We have, in fact, spent a sizable amount of money building transit ramps and bus lanes over the last few years. And while these infrastructure improvements have made Metro and ST Express service better and faster, they are not a panacea.
You're basically trying to argue that buses moonlighting as trains are better than trains. It's a pretty silly argument.
Let's suppose we did decide to scrap Link expansion and build a grand "bus rapid transit" system instead. In order for the buses to avoid the congestion on our highways, they would need their own right of way. In other words, their own roadway physically separated from other traffic. Since there wouldn't be popular support for restricting HOV lanes only to buses, or converting general purpose lanes to buses, we would have to build new lanes somewhere.
But where? I-5, SR 520, and I-405 are already as wide as they can be in many places. Even if we could widen them, it would take years.
Adding "busways" to arterials would likewise be difficult and time consuming. It can't be done as quickly and cheaply as you think.
Then we'd have to build stations.
And, to make the buses cleaner and quieter, and more like Link trains, we'd need to electrify them. That would mean installing overhead wires, and buying a fleet of new rubber tire vehicles that look something like trains but are fake.
At this point, we've got a high price tag, because none of these capital overlays would be cheap. It doesn't make sense to build "BRT" when we can invest in rail instead. Trains have lower operating costs than buses, and developers can bank on being able to put up buildings near train tracks, knowing that train line isn't going anywhere. A train line cannot be converted by a Tim Eyman initiative to be open to solo drivers.
And, as previously stated, trains can get people out of their cars while buses can't. That point can't be repeated enough.
Andrew
For many years I believed exactly what you believed, until I moved to Seattle in 1982 and started studying the problem. My revisionist thinking began when I started riding on Seattle's quite good, award-winning buses, and then found that Seattle region has a higher daily market share of commuters on transit than any light rail dependent city in America. Heavy rail (metro subway) served regions like San Francisco Bay Area do better, but not the light rail-served regions like Sacramento, Portland, Denver, Dallas, et al. Despite building a light rail subway from International District to Northgate, we are not getting a heavy rail metro system under ST2. Even running at full capacity, the Link light rail and Sounder commuter rail spines won't solve the congestion problem you say needs to be addressed.
There's not enough money available to make a light-train-fed-by-buses system work in Seattle better than buses on steroids, including tweaking arterials and traffic lights to give buses more priority along the lines of Metro's forthcoming RapidRide. Future buses will likely be fuel-cell-powered, zero emission.
The failure of a light-rail centric approach is demonstrated by the Puget Sound Regional Council computer modeling (psrc.org) of the planned 2040 regional transportation system in which Sound Transit gets even more money than the agency is now authorized to spend.

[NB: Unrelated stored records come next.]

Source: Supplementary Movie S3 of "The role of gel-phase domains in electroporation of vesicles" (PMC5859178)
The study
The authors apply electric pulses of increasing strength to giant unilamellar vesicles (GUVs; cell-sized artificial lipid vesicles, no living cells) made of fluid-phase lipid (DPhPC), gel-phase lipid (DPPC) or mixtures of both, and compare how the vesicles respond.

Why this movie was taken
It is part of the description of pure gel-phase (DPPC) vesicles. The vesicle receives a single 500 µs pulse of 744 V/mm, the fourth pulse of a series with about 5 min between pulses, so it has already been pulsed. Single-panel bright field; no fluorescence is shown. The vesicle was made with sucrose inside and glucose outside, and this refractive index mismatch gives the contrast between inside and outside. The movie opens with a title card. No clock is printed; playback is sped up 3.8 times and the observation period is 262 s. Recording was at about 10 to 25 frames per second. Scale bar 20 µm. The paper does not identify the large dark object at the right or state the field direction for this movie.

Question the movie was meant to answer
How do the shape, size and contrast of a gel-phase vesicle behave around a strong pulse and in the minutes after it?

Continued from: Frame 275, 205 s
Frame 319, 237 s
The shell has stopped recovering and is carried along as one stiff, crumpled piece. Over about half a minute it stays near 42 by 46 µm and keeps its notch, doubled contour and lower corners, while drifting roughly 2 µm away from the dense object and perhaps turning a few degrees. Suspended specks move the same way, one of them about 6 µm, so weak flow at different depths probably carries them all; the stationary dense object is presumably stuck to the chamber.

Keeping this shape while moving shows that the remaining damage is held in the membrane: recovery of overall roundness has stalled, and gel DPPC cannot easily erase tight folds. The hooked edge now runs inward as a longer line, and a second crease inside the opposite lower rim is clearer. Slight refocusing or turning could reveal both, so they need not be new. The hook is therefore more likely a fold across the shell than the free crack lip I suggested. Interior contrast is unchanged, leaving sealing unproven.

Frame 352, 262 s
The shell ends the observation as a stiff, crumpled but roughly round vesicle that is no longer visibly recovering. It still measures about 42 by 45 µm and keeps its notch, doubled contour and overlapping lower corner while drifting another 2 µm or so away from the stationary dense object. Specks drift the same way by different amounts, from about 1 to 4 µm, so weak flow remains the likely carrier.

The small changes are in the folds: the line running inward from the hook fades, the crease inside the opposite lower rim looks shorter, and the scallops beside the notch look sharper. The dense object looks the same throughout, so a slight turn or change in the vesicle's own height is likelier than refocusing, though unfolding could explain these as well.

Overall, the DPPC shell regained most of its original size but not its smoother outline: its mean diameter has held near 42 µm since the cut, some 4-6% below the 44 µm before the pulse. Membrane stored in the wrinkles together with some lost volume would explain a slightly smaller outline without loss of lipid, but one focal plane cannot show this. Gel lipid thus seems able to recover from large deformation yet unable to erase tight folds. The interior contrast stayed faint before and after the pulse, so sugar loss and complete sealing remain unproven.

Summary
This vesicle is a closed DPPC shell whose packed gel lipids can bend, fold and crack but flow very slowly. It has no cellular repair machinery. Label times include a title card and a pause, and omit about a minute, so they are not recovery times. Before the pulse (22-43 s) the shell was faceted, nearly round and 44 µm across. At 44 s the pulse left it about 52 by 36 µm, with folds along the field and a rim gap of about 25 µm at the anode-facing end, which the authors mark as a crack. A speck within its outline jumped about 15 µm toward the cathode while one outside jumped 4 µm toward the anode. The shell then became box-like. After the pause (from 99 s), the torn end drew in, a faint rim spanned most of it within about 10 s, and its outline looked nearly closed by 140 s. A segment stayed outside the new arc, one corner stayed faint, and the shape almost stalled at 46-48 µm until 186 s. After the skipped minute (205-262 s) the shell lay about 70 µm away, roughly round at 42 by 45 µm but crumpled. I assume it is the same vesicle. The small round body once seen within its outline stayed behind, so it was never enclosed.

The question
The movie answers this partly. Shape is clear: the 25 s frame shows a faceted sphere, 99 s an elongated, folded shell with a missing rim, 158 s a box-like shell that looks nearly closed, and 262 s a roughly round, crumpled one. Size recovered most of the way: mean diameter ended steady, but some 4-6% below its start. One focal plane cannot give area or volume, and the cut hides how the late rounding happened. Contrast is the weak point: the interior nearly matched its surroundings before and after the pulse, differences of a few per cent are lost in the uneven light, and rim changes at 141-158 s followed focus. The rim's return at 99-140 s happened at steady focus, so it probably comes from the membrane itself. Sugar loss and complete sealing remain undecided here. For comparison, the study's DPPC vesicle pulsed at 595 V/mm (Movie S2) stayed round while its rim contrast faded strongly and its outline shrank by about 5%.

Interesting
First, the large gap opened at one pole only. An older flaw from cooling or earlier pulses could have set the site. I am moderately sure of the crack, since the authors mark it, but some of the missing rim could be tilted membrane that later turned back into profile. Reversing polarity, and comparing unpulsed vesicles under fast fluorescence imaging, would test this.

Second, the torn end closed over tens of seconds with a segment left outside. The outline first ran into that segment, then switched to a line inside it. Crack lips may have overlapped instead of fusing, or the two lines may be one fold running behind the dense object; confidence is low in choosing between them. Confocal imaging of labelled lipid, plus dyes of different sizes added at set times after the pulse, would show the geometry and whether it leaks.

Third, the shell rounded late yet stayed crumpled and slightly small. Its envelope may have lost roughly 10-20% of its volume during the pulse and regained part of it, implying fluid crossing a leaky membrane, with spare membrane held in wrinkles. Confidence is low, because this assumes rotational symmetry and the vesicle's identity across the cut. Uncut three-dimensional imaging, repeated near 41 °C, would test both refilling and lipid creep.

This 2040 Transportation Plan was overwhelmingly voted approval by elected officials last May 20. PSRC was unable to double the transit market share with a rail-centric future transit network. Mayor McGinn noted the lousy gain in transit market share in voting "No" on the plan. Transit market share for all trip types is forecast to grows from 3% to just 5% between now and 2040.
PSRC's plan shows us that congestion-variable road use fees reduce congestion on the expressways from today's levels, but rail transit ridership in 2040 is forecast to fall below Sound Transit's rosy forecasts for 2030 that were used to sell us the doubling of Sound Transit's taxes.
Sound Transit and PSRC analysts are now working to resolve the alternative views of the future that have emerged in ST2 vs T2040. This is a developing news story that I hope NPI digs into and follows.